Claim: the lateral (side ) surface of any area of any cylinder can is larger than the circlar surface area of its bottom. Which of the following is an example showing that the claim is false?

Question

Claim: the lateral (side ) surface of any area of any cylinder can is larger than the circlar surface area of its bottom. Which of the following is an example showing that the claim is false?

a. a can with the diameter of 5 inches and height of 10 inches
b. a can with diameter 1 inch and height 10 inches
c. a can with the diameter 10 inches and height of 2 inches
d. a can with diameter 10 inches and height of 10 inches.

Answer 1

The diameter must be much greater than the height.

Answer 2

C would be a false claim then ?

Answer 3

To determine if the claim is false, we need to compare the lateral surface area of any given cylinder with its circular surface area at the bottom.

The lateral surface area of a cylinder can be calculated using the formula: LSA = 2πrh, where r is the radius of the circular base and h is the height of the cylinder.

The circular surface area at the bottom of a cylinder can be calculated using the formula: CSA = πr^2, where r is the radius of the circular base.

Now, let's calculate the lateral surface area and circular surface area for each of the given examples:

a. a can with a diameter of 5 inches and height of 10 inches:
- Radius of the circular base (r) = 5/2 = 2.5 inches
- Lateral Surface Area (LSA) = 2πrh = 2π(2.5)(10) = 50π square inches
- Circular Surface Area (CSA) = πr^2 = π(2.5)^2 = 6.25π square inches

In this case, the LSA is larger than the CSA, thus disproving the claim. This example does not show that the claim is false.

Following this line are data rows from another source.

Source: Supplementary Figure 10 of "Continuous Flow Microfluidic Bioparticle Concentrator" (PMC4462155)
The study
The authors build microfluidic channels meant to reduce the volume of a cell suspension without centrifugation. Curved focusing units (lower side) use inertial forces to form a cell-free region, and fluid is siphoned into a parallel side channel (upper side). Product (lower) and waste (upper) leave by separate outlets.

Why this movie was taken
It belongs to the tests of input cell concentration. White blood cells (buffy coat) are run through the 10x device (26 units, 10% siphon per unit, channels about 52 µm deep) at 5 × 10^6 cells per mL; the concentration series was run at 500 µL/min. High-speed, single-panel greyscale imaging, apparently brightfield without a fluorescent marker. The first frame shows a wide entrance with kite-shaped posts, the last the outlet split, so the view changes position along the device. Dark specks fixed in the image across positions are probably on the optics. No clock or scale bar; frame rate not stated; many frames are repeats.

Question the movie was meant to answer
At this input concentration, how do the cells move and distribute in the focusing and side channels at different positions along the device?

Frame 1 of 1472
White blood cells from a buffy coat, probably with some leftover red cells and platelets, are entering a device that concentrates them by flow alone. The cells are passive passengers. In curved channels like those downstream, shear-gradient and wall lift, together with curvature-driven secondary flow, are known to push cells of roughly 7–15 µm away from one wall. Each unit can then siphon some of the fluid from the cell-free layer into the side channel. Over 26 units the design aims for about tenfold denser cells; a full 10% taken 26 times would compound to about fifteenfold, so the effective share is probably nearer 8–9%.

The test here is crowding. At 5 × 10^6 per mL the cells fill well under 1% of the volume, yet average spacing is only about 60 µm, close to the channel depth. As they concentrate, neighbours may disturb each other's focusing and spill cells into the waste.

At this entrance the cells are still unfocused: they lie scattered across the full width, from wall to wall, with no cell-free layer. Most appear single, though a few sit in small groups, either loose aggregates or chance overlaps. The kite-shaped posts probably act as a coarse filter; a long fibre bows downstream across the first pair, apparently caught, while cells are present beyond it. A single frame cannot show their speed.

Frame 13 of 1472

b. a can with diameter 1 inch and height 10 inches:
- Radius of the circular base (r) = 1/2 = 0.5 inch
- Lateral Surface Area (LSA) = 2πrh = 2π(0.5)(10) = 10π square inches
- Circular Surface Area (CSA) = πr^2 = π(0.5)^2 = 0.25π square inches

In this case, the LSA is larger than the CSA, thus disproving the claim. This example does not show that the claim is false.

c. a can with diameter 10 inches and height of 2 inches:
- Radius of the circular base (r) = 10/2 = 5 inches
- Lateral Surface Area (LSA) = 2πrh = 2π(5)(2) = 20π square inches
- Circular Surface Area (CSA) = πr^2 = π(5)^2 = 25π square inches

In this case, the LSA is smaller than the CSA, thus disproving the claim. This example shows that the claim is false.

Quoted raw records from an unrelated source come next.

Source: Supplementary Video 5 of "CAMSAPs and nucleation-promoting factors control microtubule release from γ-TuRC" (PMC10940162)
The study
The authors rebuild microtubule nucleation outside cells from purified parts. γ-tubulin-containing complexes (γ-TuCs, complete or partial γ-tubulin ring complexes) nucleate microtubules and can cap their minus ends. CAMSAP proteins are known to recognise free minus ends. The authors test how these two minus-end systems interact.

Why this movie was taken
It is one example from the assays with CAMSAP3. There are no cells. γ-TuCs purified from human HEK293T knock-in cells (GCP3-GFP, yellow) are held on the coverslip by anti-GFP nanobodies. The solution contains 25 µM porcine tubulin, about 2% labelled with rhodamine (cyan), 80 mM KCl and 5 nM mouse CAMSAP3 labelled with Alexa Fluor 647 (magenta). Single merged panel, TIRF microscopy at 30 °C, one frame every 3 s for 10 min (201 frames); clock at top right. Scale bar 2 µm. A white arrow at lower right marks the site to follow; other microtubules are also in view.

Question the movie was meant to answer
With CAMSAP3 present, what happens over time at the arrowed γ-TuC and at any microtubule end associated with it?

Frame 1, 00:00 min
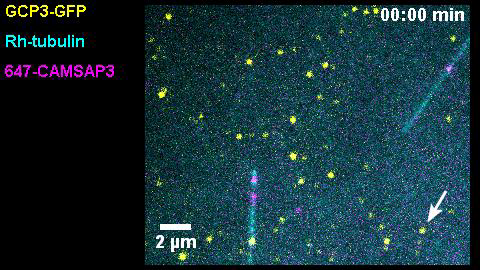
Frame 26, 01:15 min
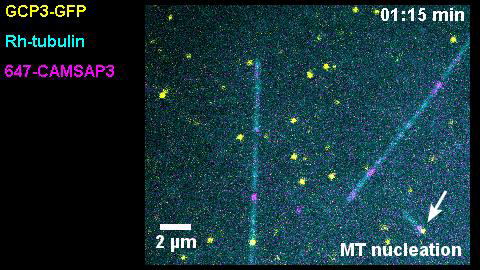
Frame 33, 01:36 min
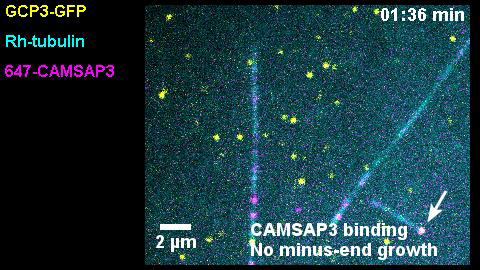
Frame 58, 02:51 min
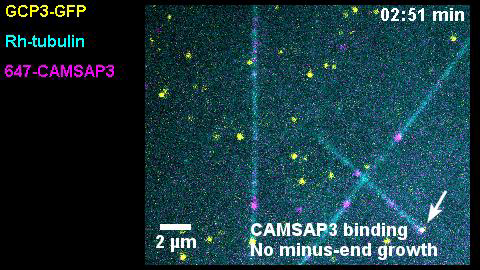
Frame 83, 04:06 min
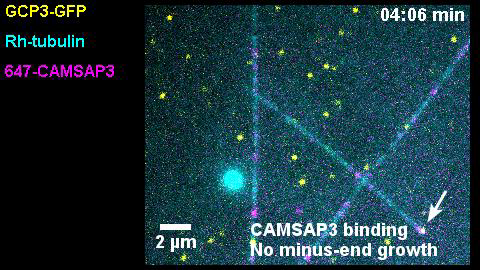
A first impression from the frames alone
CAMSAP3 visits the new minus end within seconds of nucleation, leaves, then settles. The arrowed complex is bare before nucleation. Polymer is first resolvable near 01:09, CAMSAP3 is at the base by 01:15, fades at 01:18–01:21, and persists from about 01:27. Such early arrival argues against slow loosening of an originally tight cap. Inference: the binding surface may be exposed from nucleation onward, through an incomplete or imperfectly closed ring. One event cannot exclude a chance lattice encounter for the first visit.

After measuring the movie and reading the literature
Early CAMSAP3 visit may be a lattice encounter
In the one event filmed here, the minus-end protein CAMSAP3 settles at the base of a new microtubule roughly half a minute after growth starts, and the brief earlier "visit" cannot be told apart from the passing contacts CAMSAP3 makes along the filament.

What cannot be tested comes first. This is one nucleation event at 3 s sampling in a merged, clipped video. It cannot show whether the minus end was open from birth or loosened later.

The first reader saw CAMSAP3 touch the base of a newborn microtubule, leave, and settle. The order of signals is real. Before growth the arrowed complex shows only leakage-level magenta, in 23 of 23 frames. At 72 s a bright CAMSAP3 spot sits about 1.1 um away while the base is bare; at 75 s a similar spot lies beside the complex; by 81 s it is gone. From 84-87 s the base becomes persistently positive. The 75 s spot is centred about 0.16 um up the filament from the later position, too little to resolve with confidence.

Is the touch specific to the end? Five-frame windows at five points on the same filament catch an equally bright visit with mean probability 0.39, or 0.30 in an earlier window. On the two older microtubules it is lower, 0.20 and 0.12, which weakens the case. The touch is within what lattice encounters can give, but not proved to be one; I put that reading at about 70%. The later signal differs: 97% occupancy against 13-24% elsewhere on the filament, so it is end-specific.

Back-extrapolated growth puts nucleation at 39-59 s, so the lag to settled binding is about 25-38 s, up to 48 s, assuming steady growth. In the CLASP2 part of Video 11 CAMSAP3 reaches the complex 18 s before the filament is visible, and the filament then appears already about 53 px long. First visible polymer can therefore be a late clock.

Among CAMSAP3-only movies, three timed events give 15-18 s (main), about 24-30 s (Video 4) and 40-80 s (Video 3) from first polymer; Video 7 gives a bound above 165 s. These are author-selected examples. They suggest broad lags, as does the paper's figure that about 70% of ends never recruit CAMSAP3 in ten minutes, but are no distribution.

The exposed-protofilament idea is the authors' own model (Fig. 8f), supported by PMC11099078. GFP intensity and counts do not single out incomplete rings for CAMSAP3 binding. Extended Data Fig. 3e appears to plot this event. No figure I opened plots the nucleation-to-binding lag. Ordinary result, low interest.

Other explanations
1. A true brief visit to an end open from the start, then rebinding (about 20%). For: spot within the diffraction limit of the base; 5-frame chance on older lattice is only 0.12-0.20. Against: distant spot 3 s earlier, up-filament offset, same-filament visit rate.
2. GFP leakage or noise (<3%) for f26: z 11.2 against 0 of 23 pre-nucleation frames at 9.4. It does explain z 5-7 at f24, f27, f28.
3. CAMSAP3 continuously bound but out of the TIRF field at f27-28 (about 5%). Against: GFP and polymer are visible in those frames.
4. For the settled event, exposed from nucleation or gradually loosened: untested. First visible polymer can mark nucleation late: in Video 11 (CLASP2, one event) CAMSAP3 is at the complex by 6 s, 18 s before the filament first appears already about 53 px long (roughly 3.8 um, scale by eye). Unlike the main movie, this event shows CAMSAP3 before any visible polymer; binding before nucleation is unlikely but not excluded, and CLASP2 was present.

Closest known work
Nearest: PMC10940162 (source, opened). Same: the event, its kymograph, lattice streaks and the exposed-protofilament model. Left as new: only a nucleation-to-binding lag for this one event and the lattice control for the early visit.

PMC11099078 (opened). Same: CAMSAP2 prefers the gamma-TuRC-capped minus end; the ring is only partially closed with misaligned protofilaments. Differs: Xenopus extract microtubules, CAMSAP2, no arrival kinetics in the passages read.

PMC9998277 (opened). CAMSAP3 D2 region binds lattice, preferring expanded lattice. No gamma-TuRC in the passages read.

Abstracts only: PMC7280788 (human gamma-TuRC stably caps ends and is asymmetric), PMC9930161 (stays on nucleated microtubules for tens of minutes), PMC6868217 (CKK minus-end recognition).

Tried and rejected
- First GFP localisation was wrong, caught on caption text; redone in a check.
- First length fit was captured by captions; redone with restricted angles. f23 and some lengths remain noisy.
- Automatic traces in a check hit the arrow (Video 4) or a wrong spot (Video 3). Video 4 was redone; Video 3 was read by eye.
- Video 4, f111-112: weak magenta near the base on the lattice side just before settling (z 6.6, 7.7). Not counted as a visit; it does not clearly leave.
- Video 6 second microtubule: old CAMSAP3 stretch next to the site, lag not measurable.
- Video 7 nucleates before the movie starts: lower bound only.
- CDK5RAP2 and chTOG parts of Video 11 not timed.
- Background point (88,440) in a check was positive in 10-15% of frames and is probably too near a filament; the other four gave 0-1%.

d. a can with diameter 10 inches and height of 10 inches:
- Radius of the circular base (r) = 10/2 = 5 inches
- Lateral Surface Area (LSA) = 2πrh = 2π(5)(10) = 100π square inches
- Circular Surface Area (CSA) = πr^2 = π(5)^2 = 25π square inches

In this case, the LSA is larger than the CSA, thus not disproving the claim. Therefore, this example does not show that the claim is false.

In conclusion, only example c, a can with a diameter of 10 inches and a height of 2 inches, disproves the claim that the lateral surface of any cylinder is larger than the circular surface area of its bottom.